Не прошло и месяца после его посвящения в масоны, как поэт обратился с проникнутым иронией напутственным посланием к «начальнику» ложи, новому «грядущему Квироге», который, взявши «в длань» масонский молоток «воззовёт — свобода!» Слова этого шутливого обращения к «мастеру» говорят о том, что Пушкин не утратил трезвого взгляда на вещи после встречи с масонами; что в отличие от «братьев» он смог определиться в политических намерениях их зарубежных хозяев; понял, что у новых «просветителей» в России нет будущего, что «страшно далеки они от народа». Заканчивается послание шуточным панегириком:
Хвалю тебя о, верный брат!!!
О, каменщик, почтенный!
О, Кишинёв, о тёмный град!
Ликуй, им просвещенный! [7]
Горяч был Пушкин. Всё-таки 22 года. Мальчишка, по нынешним временам, когда иных сегодня и в сорок принято считать «молодыми людьми». Горяч, но и проницательно мудр, ибо видел дальше других. Наделённый от природы «мудростью старца», он пытался объяснить безнадёжность, ненужность и безсмысленность пути, по которому гнали будущих декабристов «просветители». В ответ мог услышать не только непонимание, но и оскорбления, среди которых «обезьяна» — ещё не самое страшное.

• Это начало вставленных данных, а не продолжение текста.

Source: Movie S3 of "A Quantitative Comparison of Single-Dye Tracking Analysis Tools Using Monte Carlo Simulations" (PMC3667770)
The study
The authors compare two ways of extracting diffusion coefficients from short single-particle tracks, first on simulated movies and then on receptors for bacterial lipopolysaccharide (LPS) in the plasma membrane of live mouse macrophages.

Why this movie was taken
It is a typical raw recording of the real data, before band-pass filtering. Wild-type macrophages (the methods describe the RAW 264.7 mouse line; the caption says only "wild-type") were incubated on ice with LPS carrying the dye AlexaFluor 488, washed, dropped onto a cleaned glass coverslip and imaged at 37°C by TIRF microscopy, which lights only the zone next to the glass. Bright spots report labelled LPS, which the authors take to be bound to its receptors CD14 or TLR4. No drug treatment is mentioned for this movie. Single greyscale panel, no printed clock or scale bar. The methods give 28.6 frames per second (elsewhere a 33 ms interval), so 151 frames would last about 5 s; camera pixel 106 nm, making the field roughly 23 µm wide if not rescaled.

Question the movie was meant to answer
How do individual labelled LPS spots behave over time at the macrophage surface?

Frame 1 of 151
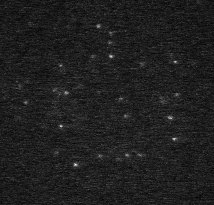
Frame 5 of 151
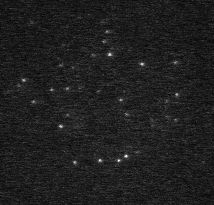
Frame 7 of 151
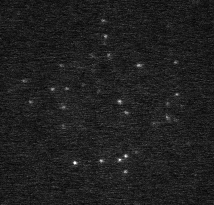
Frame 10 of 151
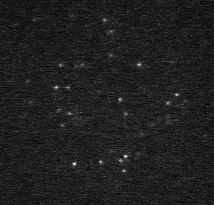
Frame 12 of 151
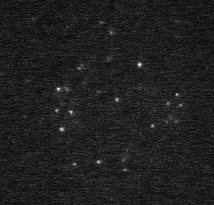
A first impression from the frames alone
LPS appearances seem to reuse a limited set of places over seconds. Seen: apart from spots followed continuously, several places host LPS again after long absences. The lower-left position is occupied in frames 1-19 and again at 91-116. The point below the central spot is occupied around 69-72 and 108-116. The upper-centre position is occupied around 65-73 and 124-138. The far lower-left is occupied at 105 and 142-151. Stage drift cannot produce this, because immobile spots hold their position for about 3 s. The notes treat most returns as individual short blinks. Inference: the basal membrane may contain discrete hotspots (adhesion-close patches, capture sites or corrals) where LPS becomes visible, so visibility and restraint would share a spatial map. Blinking of a fixed set of held molecules is the simpler alternative.

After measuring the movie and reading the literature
LPS spots reuse thin lines at cell edge
In one macrophage, labelled LPS reappears at a few of the same places seconds later, mostly near the cell edge, where tracks run along thin outward-pointing lines; this suggests that membrane shape near the glass, rather than special capture sites, sets much of the pattern, but the shape itself was not imaged.

What could not be tested comes first: there is no second cell, no membrane or contact image, no cell-free dye movie, and no way to tell a returning molecule from a new one. All that follows is one macrophage.

The first reader saw labelled LPS coming back to the same places over the whole lower membrane. Reuse is real, but narrower than that. Sixteen of 53 tracks beginning in the last 2 s lie within 0.21 µm of a place used by frame 60, against 2.35 when one map is shifted over the other and never more than 8. After removing a hazy background spot and merging repeats, it is 8 of 43 sites against 1.77. Sparse settings weaken the test, to p 0.14 at worst.

Of the six named sites, two are clear reuse: lower-left and upper-centre, where later occupants walk in. The left end and the right-hand pair were simply occupied for a long time. The other two are weak.

The excess is strongest at the edge, 13 pairs against 1.4, and not significant in the interior, 3 against 1.0. The 13 pairs are only 8 places, one supplying five pairs, and 5 of the 8 were verified empty for a second.

At the edge, 39 elongated tracks point 24 degrees from radial against 42 when shuffled; inside there is no alignment. Visits to one place share an axis in 8 of 10 places within about 20 degrees; the lower-left reuse does not. Simulated spots show no radial bias. Narrow protrusions or folds near the glass would make LPS visible and guide it along a line. That is an inference about cause, about 60% likely.

Several results go against it. Only three of the five vacated edge places are clearly lines. One, at (124,170), looks like a spot going dark and returning. Both clear named reuses lie inside the outer zone. Sliding positions along the radial direction predicts only 4.1 of the 13 edge pairs, so preferred spots or same-molecule returns must add something. Still blinkers are a minority, about 11% of reuse tracks, but a mobile molecule blinking in its own strip remains possible.

The source paper pools all steps and maps no sites; Figures 1 and 5 show none, and Figs S3-S5 could not be opened. Revisited membrane domains (PMC7060040) and nearly one-dimensional motion on protrusions (PMC2518865) are known. What is new is only this instance for LPS on one macrophage.

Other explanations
1. Blinking or return of the same molecule: about 20% as main cause. For: many later visits start in place (median about 2 px from their mean) and many earlier visits end in place; (124,170) returns 0.1 px away. The pair ratio within 2 px falls from 11.0 to 4.5 between gaps of 5-15 and 80-110 frames, then is 9.4 on 5 pairs: not decisive, and a decline would favour blinking. Against immobile blinkers: only about 11% of reuse tracks spread <60 nm (median 173 nm); at lower-left and upper-centre occupants visibly walk in or out. A mobile molecule going dark inside its own strip is not excluded.
2. Capture sites or corrals: about 15%. For: spots at the left end, right pair, (9,82), (33,46) and (175,61) explore less than Brownian motion predicts, P 0.000-0.014, 5 of 26 mobile long tracks; excess along lines beyond radial sliding; two patches entered by successive walkers. Against: inner excess not significant; most long tracks look Brownian.
3. Footprint density alone: rejected by jitter and rigid-shift nulls.
4. Fixed background spot: true at (134,126); removed, result survives.
5. Track fragmentation: contributes; 3 of 8 outer places fail the vacancy check. Not enough for the five that pass.
6. Horizontal camera smear: rejected by the axis-shuffle null and by vertical or diagonal lines.

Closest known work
Nearest: PMC7060040 (opened by passages): KRasG12D in U2OS cells; pair correlation of trajectory-averaged positions shows different molecules, or one returning, visiting the same nanodomains for minutes. Same: reuse test and idea. Differs: protein, cell, tens of thousands of tracks, domains rather than edge lines.
PMC2518865 (opened by passages): virus particles on HeLa filopodia or retraction fibres, random motion restrained by protrusion width to almost one dimension. Same: the proposed geometry. Differs: cargo, cell, protrusions actually imaged.
PMC11217499 (opened by passages): topography makes membrane proteins, including GPI-anchored CD59, look clustered. Same: the artefact class. Differs: no edge lines, no LPS.
PMC7652837 (opened by passages): CD14 and TLR2 tracking in RAW 264.7 by TIRF; passages seen report no revisits or protrusions.
PMC2952625 (opened by passages): TRPM8 confined in corrals 0.4-0.8 µm in radius.
LEFT AS NEW: only the instance, LPS spots on one macrophage reusing radial edge lines over 4-5 s.

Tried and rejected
Local background in spot-free frames as contact proxy: 1.14 at reused against 0.42 at single-use tracks, but contaminated by the hazy spot and sub-threshold spots, not used. Excess against gap as a blink test: not decisive. Start-position clustering in long tracks: not significant below 4 px. Confinement simulation: most long tracks Brownian-like. S1 as lag control: too short. Searches for LPS, CD14 or single receptors on filopodia: no direct match. Not run: null restricted to vacated places; axis agreement against a radially aligned null.

На поверку оказалось, что многие мысли, представления Пушкина об историческом предназначении России «друзьям» поэта были непонятны и неприемлемы.
А если даст ответ его язык,
Загадочен и ставит их в тупик,
— говорит Фалес в «Фаусте».
Но именно загадочности толпа и не прощает; особенно, если эта толпа мыслит себя «передовой и вперёд смотрящей».
2. И постепенно сетью тайной Россия…
Известно, что ссора в Кишинёве имела место, где заговорщики до слёз оскорбили Пушкина. Отголоски этой ссоры слышны в послании к Чаадаеву в 1821 году.
Оставя шумный круг безумцев молодых,
В изгнании моём я не жалел об них;
Вздохнув, оставил я другие заблужденья.
Врагов моих предал проклятию забвенья
И, сети разорвав, где бился я в плену…
Из этого страстного послания, пронизанного чувством одиночества, видно, что Чаадаев, пожалуй, был единственным, кто понимал поэта:
В минуту гибели над бездной потаённой
Ты поддержал меня недремлющей рукой;
Ты другу заменив надежду и покой…
Да, ссора была достаточно серьёзной, если спустя четыре года, будучи в ссылке в Михайловском, Пушкин в знаменитом «19 октября» 1825 года снова вспоминает о ней, с горечью сожалея о той атмосфере непонимания, в которой он тогда находился:
Из края в край преследуем грозой,
Запутанный в сетях судьбы суровой,
Я с трепетом на лоно дружбы новой.
Устав приник ласкающей главой…
С мольбой печальной и мятежной,
С доверчивой надеждой первых лет,
Друзьям иным душой предался нежной;
Но горек был небратский их привет.
Было ли тогда непонимание полным? Можно считать, что да. И все-таки один из «братьев-каменщиков» вступился за поэта, хотя впоследствии это ему дорого стоило. Им был автор «Писем русского офицера» полковник Ф.Н.Глинка. О смелом поступке брата-масона (поступок действительно был «смелым», ибо в масонских ложах выступать против «единомыслия» небезопасно), мы узнаём из послания Пушкина Ф.Н.Глинке. Его следует привести полностью.
Когда средь оргий жизни шумной
Меня постигнул остракизм [8],
Увидел я толпы безумной
Презренный, робкий эгоизм.
Без слёз оставил я с досадой
Венки пиров и блеск Афин,
Но голос твой мне был отрадой,
Великодушный гражданин!
Пускай судьба определила
Гоненья грозные мне вновь,
Пускай мне дружба изменяла,
Как изменяла мне любовь,
В моём изгнанье позабуду
Несправедливость их обид:
Они ничтожны — если буду
Тобой оправдан, Аристид.
Ф.Н.Глинка был наместником «великого мастера» отдельной масонской ложи «Избранного Михаила», созданной в 1815 году в Петербурге под главенством верховной ложи «Астрея». Его судьба интересна тем, что разобравшись как и Пушкин в опасности завезенной «модной болезни», он пытался выйти из тайной организации, после чего сразу же почувствовал карающую руку «братьев-каменщиков».
Он был умышленно оклеветан перед Николаем I евреем Григорием Перетцем, связанным по свидетельству Я.Д.Баума с кланом Ротшильдов, и заключён в одиночную камеру Петропавловской крепости. Сохранилась тетрадь стихов Ф.Н.Глинки, в которой имеется одно из самых смелых обличений «модной болезни» и тех, кто невольно или в соответствии с собственными убеждениями был ею поражён.